» Activity
Each line of the data below holding the word "movie" must be copied.
### Records supplied ###
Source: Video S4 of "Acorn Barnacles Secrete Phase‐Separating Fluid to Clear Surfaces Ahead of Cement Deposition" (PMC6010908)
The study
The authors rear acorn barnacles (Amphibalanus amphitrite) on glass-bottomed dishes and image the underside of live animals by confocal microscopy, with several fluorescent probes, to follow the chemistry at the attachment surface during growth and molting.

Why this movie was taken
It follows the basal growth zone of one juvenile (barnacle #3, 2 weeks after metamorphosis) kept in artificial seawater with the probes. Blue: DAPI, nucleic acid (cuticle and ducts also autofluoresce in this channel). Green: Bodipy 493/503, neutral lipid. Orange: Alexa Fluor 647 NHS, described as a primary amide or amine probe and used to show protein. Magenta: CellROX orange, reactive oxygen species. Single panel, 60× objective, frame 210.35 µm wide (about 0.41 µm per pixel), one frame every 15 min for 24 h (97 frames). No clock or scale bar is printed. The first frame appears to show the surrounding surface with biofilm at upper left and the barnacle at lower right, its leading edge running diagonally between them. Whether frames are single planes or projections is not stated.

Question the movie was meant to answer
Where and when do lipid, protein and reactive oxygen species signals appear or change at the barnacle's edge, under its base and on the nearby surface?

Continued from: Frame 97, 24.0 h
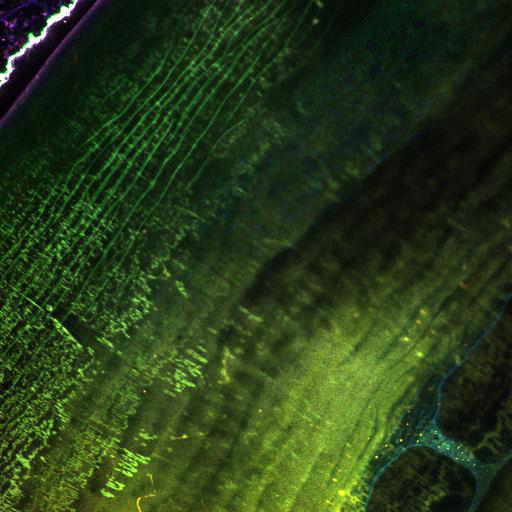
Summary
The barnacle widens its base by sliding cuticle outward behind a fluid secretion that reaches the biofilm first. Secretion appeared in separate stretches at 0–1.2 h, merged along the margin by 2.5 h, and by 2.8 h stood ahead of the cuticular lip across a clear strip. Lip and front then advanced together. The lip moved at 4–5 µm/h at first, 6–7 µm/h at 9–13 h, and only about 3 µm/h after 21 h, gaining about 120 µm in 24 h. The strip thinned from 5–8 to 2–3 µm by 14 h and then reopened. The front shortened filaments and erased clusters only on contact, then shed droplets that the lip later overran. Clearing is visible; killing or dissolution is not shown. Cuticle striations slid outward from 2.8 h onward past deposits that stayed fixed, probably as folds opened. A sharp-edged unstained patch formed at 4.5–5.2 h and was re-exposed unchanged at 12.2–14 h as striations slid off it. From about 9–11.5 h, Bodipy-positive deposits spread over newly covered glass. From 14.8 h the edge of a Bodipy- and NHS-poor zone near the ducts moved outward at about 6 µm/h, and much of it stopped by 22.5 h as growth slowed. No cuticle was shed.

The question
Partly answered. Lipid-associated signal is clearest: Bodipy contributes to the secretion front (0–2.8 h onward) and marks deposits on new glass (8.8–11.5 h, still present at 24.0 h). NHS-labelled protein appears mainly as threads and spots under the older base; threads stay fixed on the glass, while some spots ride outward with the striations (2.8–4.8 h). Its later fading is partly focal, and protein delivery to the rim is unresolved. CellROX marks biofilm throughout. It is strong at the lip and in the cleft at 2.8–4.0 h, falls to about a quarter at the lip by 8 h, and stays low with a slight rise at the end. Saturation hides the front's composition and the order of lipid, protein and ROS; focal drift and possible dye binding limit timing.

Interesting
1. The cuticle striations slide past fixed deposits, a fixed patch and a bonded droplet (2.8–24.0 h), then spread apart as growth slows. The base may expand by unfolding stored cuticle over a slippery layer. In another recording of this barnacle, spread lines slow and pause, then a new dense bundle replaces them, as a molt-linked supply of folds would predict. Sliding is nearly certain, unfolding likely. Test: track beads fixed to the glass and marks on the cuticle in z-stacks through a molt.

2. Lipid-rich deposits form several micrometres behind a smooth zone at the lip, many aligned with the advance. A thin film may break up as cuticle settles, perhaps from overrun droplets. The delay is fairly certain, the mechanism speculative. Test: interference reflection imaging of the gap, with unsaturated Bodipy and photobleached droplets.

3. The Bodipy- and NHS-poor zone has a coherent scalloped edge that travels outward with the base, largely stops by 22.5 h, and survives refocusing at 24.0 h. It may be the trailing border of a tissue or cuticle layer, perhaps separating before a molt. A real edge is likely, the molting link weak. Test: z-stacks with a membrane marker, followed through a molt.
###
» Exercise output
Why this movie was taken
Question the movie was meant to answer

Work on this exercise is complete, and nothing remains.